From the line containing "Frame 65, 01:47 min" down to the line containing "Frame 77, 02:06 min", copy out the entries below exactly, both lines included, and nothing else; pictures do not belong in the copy.

:: RECORDS ::

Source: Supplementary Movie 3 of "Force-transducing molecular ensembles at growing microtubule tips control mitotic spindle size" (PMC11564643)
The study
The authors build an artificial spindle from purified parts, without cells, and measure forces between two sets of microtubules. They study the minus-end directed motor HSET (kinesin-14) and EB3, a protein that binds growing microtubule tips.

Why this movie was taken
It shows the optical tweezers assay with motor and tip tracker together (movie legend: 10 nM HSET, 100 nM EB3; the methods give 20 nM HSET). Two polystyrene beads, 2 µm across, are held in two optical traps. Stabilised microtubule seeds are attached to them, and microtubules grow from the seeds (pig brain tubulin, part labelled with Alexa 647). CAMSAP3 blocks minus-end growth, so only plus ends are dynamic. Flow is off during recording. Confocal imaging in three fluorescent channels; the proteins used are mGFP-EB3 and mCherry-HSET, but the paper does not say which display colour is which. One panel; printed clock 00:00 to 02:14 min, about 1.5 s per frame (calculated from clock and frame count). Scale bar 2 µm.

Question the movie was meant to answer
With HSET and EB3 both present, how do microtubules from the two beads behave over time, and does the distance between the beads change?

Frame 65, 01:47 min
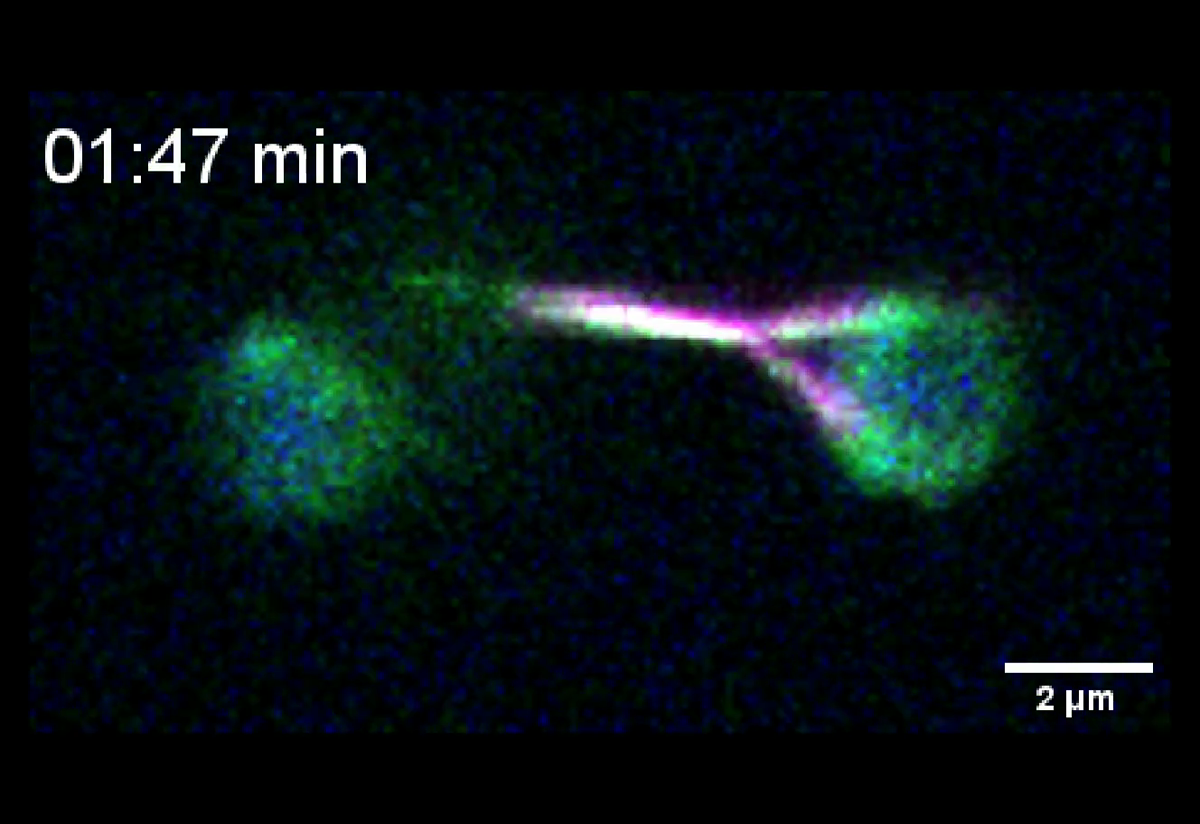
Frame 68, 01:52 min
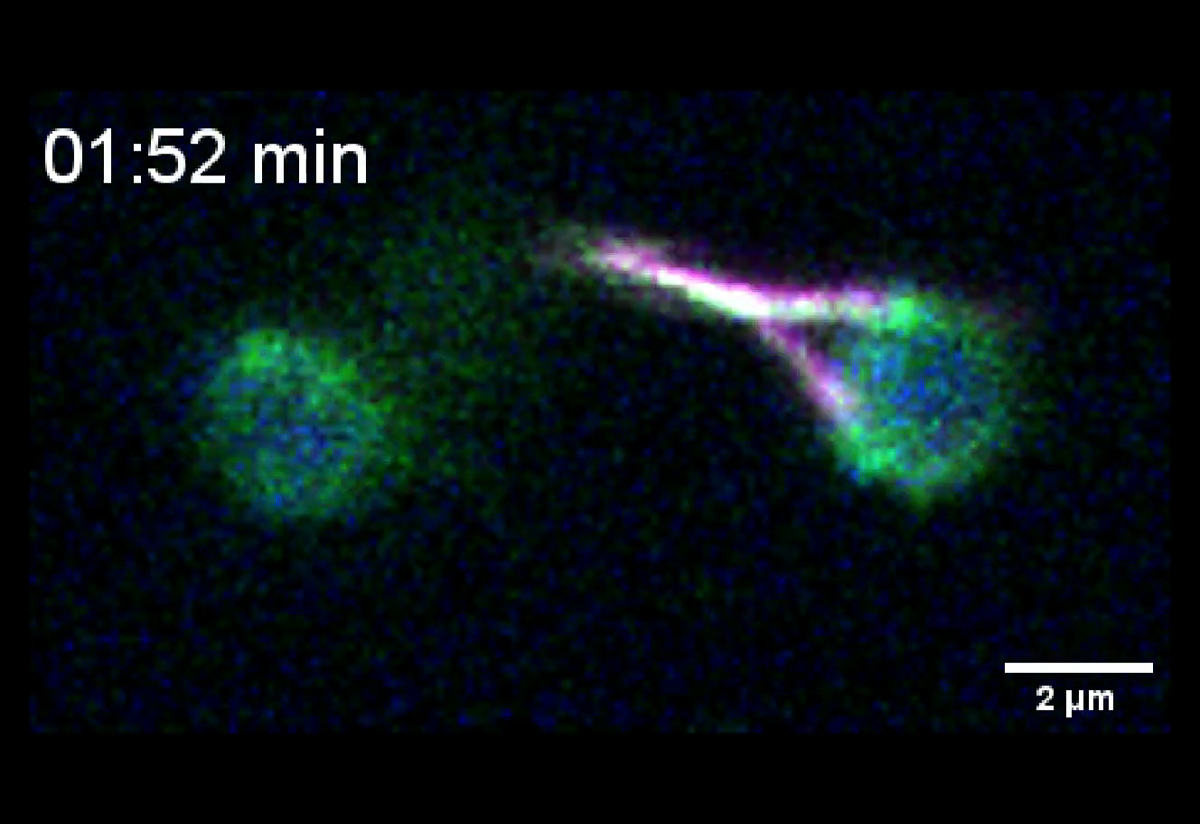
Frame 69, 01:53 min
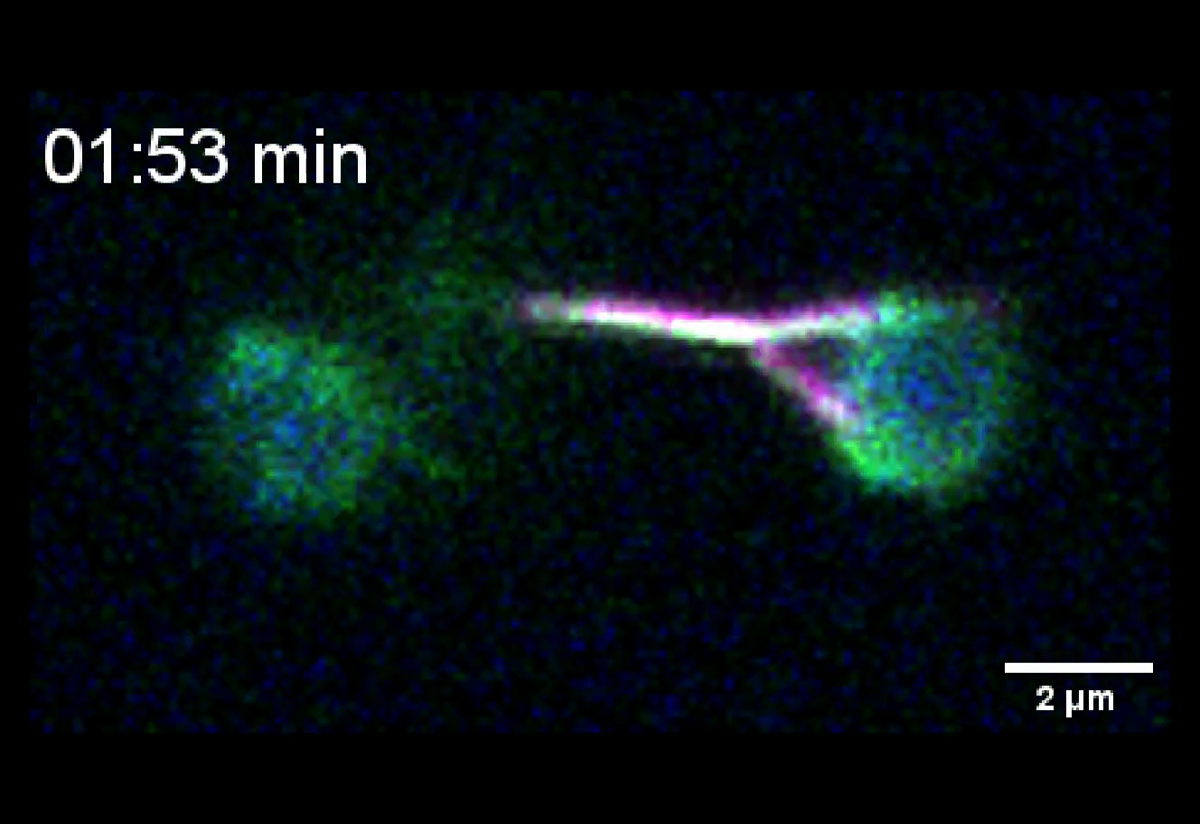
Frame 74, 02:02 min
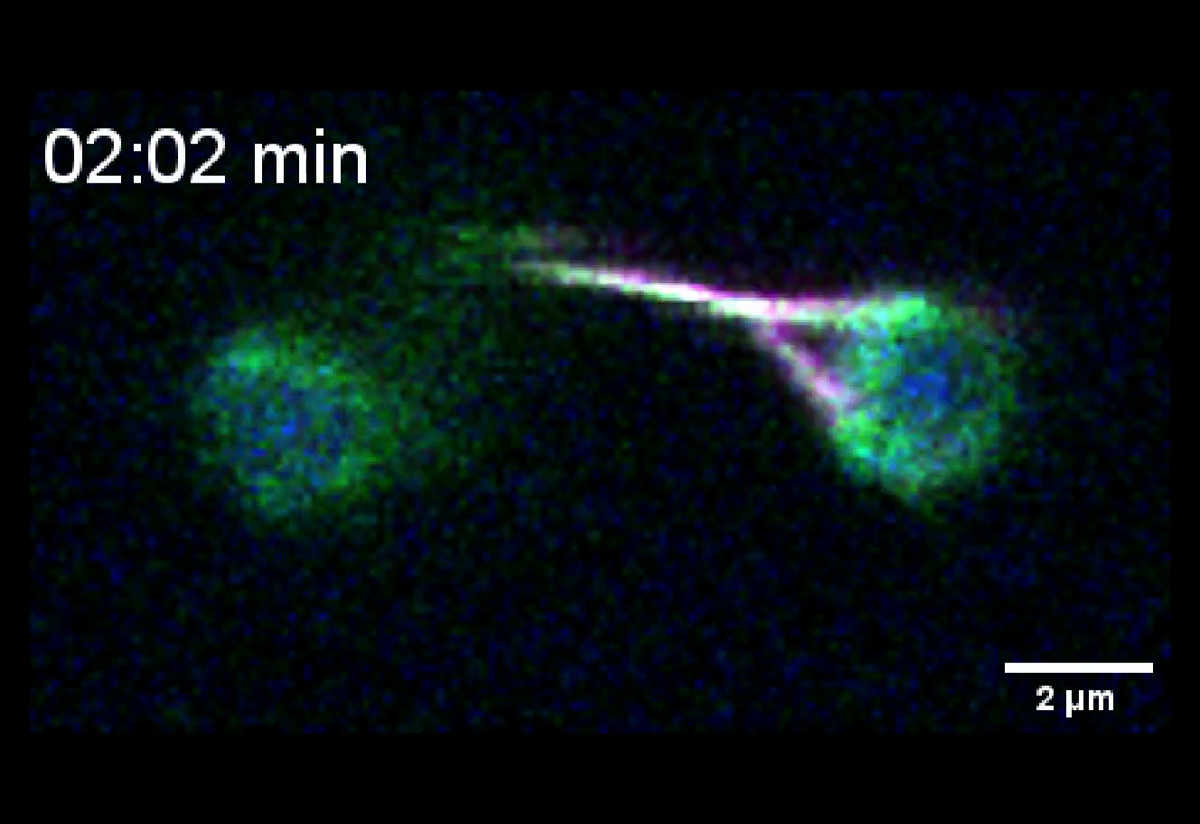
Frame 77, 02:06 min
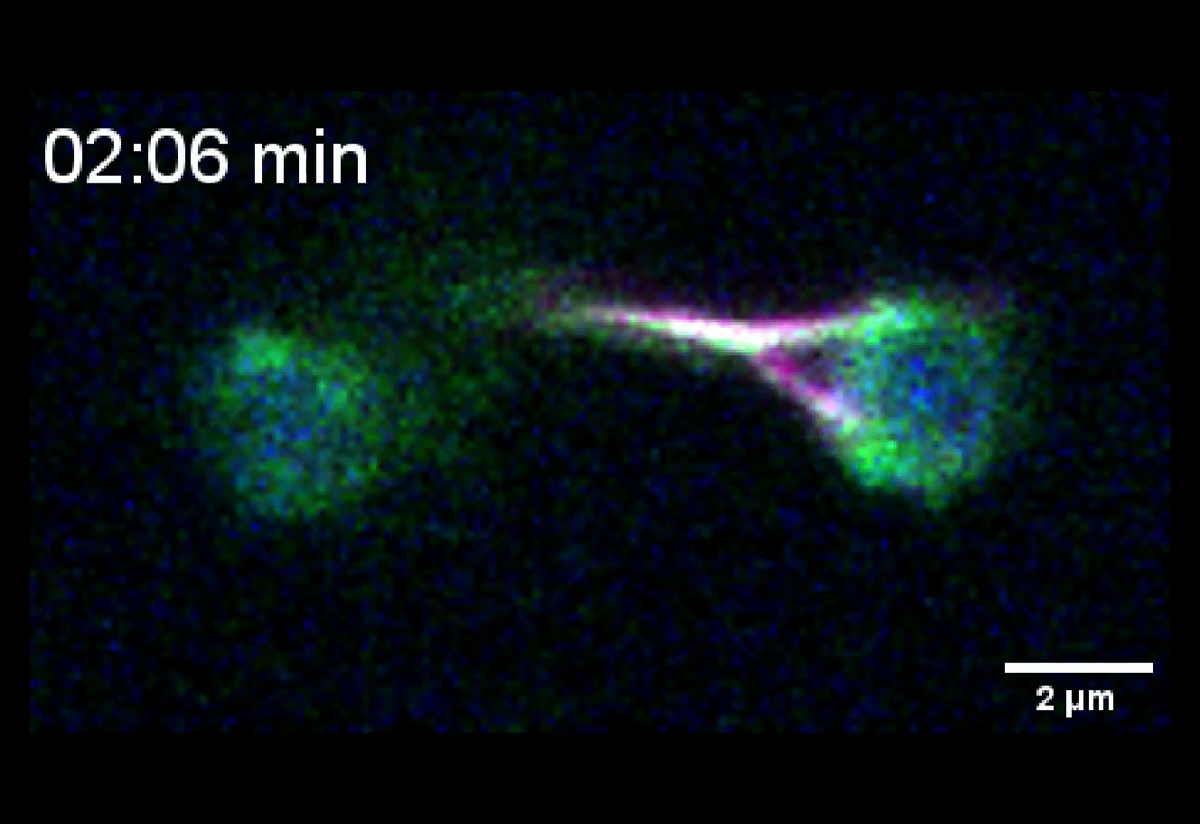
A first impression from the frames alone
Neither bead tumbles after the apparent rupture. Seen: the left bead's bright patch turns by about 70° around 01:47, then keeps nearly the same place until 02:14. The right bead's roots and surface patches also stay nearly fixed. Established: a free 2 µm sphere in watery buffer has a rotational diffusion coefficient of roughly 0.16 rad²/s, which gives about 40° rms per axis in 1.6 s and far more in 27 s. Inference: the 70° jump alone need not be elastic recoil, because diffusion could nearly produce it. The later immobility is the surprising part. It suggests a surviving out-of-focus link, drag from attached filaments, or an orienting torque from the trap. This weakens both the clean-break reading and the use of the turn as proof of stored load.

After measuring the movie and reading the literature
Two trapped beads stop turning after bridge breaks
When the microtubule bridge between two laser-trapped beads let go in one movie, the left bead turned by about 70 degrees within one frame and then both beads wobbled by only about 4 degrees for the rest of the movie, far less than freely turning beads would, but what holds them is not known.

In this assay two beads stand in for spindle poles, and the distance between them is read as force. The first reader noticed that after the bridge appears to break, neither bead tumbles. That is confirmed, for one break in one movie. What holds the beads is not established: no bead known to be unlinked could be examined, and my test for a surviving link failed its control.

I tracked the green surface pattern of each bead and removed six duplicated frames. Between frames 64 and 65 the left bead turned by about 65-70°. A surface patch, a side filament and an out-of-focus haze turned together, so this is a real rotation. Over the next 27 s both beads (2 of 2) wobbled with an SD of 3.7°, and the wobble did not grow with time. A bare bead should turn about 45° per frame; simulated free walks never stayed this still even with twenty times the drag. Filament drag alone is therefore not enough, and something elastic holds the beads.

:::

◆ ANSWER FOR THIS EXERCISE
Frame 65, 01:47 min
Frame 68, 01:52 min
Frame 69, 01:53 min
Frame 74, 02:02 min
Frame 77, 02:06 min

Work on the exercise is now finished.